===== Recorded data

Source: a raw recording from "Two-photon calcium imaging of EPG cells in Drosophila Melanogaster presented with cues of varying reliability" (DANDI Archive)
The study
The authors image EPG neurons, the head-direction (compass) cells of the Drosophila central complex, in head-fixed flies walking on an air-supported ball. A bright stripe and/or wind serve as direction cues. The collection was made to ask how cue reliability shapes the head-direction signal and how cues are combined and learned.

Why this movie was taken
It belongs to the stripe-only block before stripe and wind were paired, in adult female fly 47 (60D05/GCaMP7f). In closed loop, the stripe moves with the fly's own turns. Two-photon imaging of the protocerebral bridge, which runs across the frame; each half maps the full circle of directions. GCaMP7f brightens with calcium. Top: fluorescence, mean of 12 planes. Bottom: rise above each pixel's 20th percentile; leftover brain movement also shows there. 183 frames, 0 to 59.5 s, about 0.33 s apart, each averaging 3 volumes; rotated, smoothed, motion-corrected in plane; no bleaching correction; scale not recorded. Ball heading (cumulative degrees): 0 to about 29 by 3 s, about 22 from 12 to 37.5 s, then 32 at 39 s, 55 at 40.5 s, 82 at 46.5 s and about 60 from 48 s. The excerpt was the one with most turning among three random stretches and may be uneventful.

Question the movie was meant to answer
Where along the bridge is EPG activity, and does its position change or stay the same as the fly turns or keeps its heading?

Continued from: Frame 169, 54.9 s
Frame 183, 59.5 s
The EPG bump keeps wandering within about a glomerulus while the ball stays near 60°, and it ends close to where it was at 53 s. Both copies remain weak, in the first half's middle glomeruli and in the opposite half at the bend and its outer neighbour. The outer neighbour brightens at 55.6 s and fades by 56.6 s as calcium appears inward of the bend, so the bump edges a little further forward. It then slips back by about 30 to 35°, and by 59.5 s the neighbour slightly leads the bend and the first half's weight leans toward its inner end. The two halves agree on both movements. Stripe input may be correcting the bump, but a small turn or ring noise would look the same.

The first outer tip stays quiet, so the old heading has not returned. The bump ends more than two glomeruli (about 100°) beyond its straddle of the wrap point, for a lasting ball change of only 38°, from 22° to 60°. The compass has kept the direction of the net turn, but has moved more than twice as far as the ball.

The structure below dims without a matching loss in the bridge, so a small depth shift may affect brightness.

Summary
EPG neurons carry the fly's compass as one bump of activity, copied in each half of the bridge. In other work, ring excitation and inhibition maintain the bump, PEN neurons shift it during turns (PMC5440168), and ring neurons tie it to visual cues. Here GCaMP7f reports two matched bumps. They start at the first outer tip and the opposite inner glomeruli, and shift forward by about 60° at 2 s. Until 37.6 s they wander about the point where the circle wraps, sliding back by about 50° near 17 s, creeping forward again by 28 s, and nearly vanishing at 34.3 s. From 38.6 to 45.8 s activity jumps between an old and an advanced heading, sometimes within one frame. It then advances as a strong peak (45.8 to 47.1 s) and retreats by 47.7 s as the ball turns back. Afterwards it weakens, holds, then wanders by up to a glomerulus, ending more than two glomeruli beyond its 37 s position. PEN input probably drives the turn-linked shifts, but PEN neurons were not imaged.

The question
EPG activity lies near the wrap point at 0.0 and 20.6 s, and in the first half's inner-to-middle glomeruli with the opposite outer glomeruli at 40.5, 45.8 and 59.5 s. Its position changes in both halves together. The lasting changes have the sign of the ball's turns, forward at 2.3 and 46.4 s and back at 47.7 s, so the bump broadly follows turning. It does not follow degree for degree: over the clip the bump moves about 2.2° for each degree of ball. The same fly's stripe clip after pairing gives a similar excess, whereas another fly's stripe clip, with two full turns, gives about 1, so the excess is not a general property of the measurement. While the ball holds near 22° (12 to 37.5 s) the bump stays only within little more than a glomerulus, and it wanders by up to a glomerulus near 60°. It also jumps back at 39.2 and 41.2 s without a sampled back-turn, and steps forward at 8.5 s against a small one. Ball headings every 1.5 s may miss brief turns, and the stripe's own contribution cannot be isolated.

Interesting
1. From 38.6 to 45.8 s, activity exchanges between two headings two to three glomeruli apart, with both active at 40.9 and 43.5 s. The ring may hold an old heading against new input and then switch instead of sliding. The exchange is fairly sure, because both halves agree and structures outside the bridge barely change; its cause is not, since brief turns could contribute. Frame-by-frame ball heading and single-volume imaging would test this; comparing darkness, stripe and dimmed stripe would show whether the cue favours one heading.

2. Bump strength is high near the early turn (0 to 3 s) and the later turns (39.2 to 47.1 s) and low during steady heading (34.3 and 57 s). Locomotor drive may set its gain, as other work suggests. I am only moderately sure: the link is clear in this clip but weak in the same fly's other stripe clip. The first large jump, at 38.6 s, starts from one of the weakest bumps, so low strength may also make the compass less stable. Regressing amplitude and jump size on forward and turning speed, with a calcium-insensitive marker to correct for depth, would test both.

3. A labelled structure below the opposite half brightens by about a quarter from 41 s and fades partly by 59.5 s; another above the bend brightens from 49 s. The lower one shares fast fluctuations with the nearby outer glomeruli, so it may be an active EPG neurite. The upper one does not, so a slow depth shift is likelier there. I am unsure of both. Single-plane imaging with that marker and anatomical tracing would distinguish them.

==========

• Instructions for the task: If a line in the data holds the string "movie", copy that line.

• Output of the task:
Why this movie was taken
Question the movie was meant to answer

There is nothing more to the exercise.